Answering complex medical questions requires not only domain expertise and patient-specific information, but also structured and multi-perspective reasoning. Existing multi-agent approaches often rely on fixed roles or shallow interaction prompts, limiting their ability to detect and resolve fine-grained logical inconsistencies. To address this, we propose \textsc{MedLA}, a logic-driven multi-agent framework built on large language models. Each agent organizes its reasoning process into an explicit logical tree based on syllogistic triads (major premise, minor premise, and conclusion), enabling transparent inference and premise-level alignment. Agents engage in a multi-round, graph-guided discussion to compare and iteratively refine their logic trees, achieving consensus through error correction and contradiction resolution.
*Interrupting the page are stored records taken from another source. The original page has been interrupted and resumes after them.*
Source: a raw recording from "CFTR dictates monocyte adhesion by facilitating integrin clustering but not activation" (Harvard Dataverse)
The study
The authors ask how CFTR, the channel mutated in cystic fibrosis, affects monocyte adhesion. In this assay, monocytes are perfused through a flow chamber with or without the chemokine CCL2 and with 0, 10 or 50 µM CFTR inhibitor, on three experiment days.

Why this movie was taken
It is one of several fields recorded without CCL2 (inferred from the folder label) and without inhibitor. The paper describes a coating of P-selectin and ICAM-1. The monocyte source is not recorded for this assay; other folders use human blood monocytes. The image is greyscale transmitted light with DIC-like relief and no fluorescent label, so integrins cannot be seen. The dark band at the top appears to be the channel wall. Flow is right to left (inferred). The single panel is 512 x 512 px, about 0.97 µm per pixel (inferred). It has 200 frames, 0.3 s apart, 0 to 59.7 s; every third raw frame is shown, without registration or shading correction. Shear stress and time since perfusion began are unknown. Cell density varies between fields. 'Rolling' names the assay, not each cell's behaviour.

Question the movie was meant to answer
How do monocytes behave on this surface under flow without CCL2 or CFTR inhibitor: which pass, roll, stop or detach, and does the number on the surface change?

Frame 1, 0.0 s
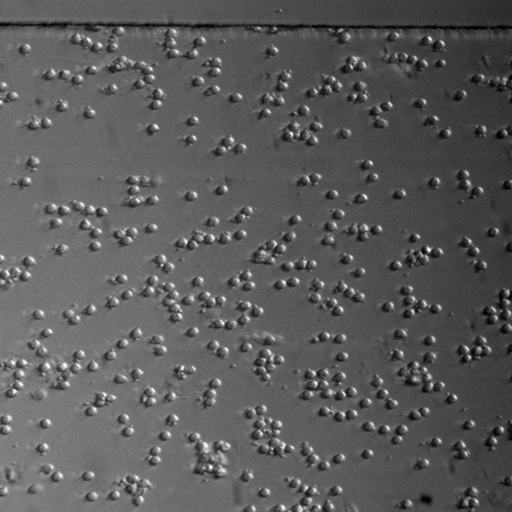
Monocytes from the flowing suspension have already settled on the chamber floor in large numbers, a few hundred in this field, before the recording starts. In other work, PSGL-1 on monocyte microvilli forms short-lived bonds with P-selectin, so a cell pushed by flow rolls as bonds break at its rear and form at its front. The integrins LFA-1 and Mac-1 bind ICAM-1 and can stop the cell, but normally only weakly until a chemokine such as CCL2, acting through CCR2, switches them to high affinity. With neither CCL2 nor CFTR inhibitor here, the movie probes the baseline: how far selectin bonds and resting integrins alone hold these cells against flow.

Nearly all the monocytes are round, about 10–12 µm across and sharply relieved, with no flattened, spread cells evident, which fits rolling or early arrest rather than crawling. Many sit in chains and clusters, perhaps because bound cells capture passing ones through L-selectin and PSGL-1, or because they arrived clumped. The small bodies stuck to some cells are possibly platelets or fragments. A few blurred cells lie out of focus, probably above the surface. One frame cannot separate rolling cells from arrested ones; displacement over the next frames will.

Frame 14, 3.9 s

We demonstrate that \textsc{MedLA} consistently outperforms both static role-based systems and single-agent baselines on challenging benchmarks such as MedDDx and standard medical QA tasks. Furthermore, \textsc{MedLA} scales effectively across both open-source and commercial LLM backbones, achieving state-of-the-art performance and offering a generalizable paradigm for trustworthy medical reasoning.

Paper Structure

This paper contains 13 sections, 5 equations, 4 figures, 5 tables.

Figures (4)

  • Figure 1: (a) Comparison between traditional role-based agent discussions and our proposed logic-based framework. (b) Performance and parameter comparison of MedLA with existing systems. (a-Left) Traditional systems (e.g., MedAgent) assign agents fixed roles and aggregate their conclusions, leading to superficial discussions and difficulty identifying the root of disagreement. (a-Right) Our approach models each agent's reasoning as a logic tree, enabling inter-agent analysis of logical and knowledge-based inconsistencies. (b) MedLA outperforms existing systems in the average accuracy of two benchmarks, demonstrating its effectiveness in handling complex medical reasoning tasks.
  • Figure 2: Overview of the proposed MedLA for complex medical reasoning. The system decomposes a medical query into logical sub-tasks, dynamically invokes specialized agents, and engages in collaborative reasoning to generate comprehensive answers.
  • Figure 3: Performance comparison of MedLA with LLaMA3.1-8B at different levels of difficulty on the MedDDx benchmark. Error bars represent SD.
  • Figure 4: MedLA leads to more effective collaboration between agents than a baseline majority-voting method. Accuracy rises steadily with both agent count and temperature.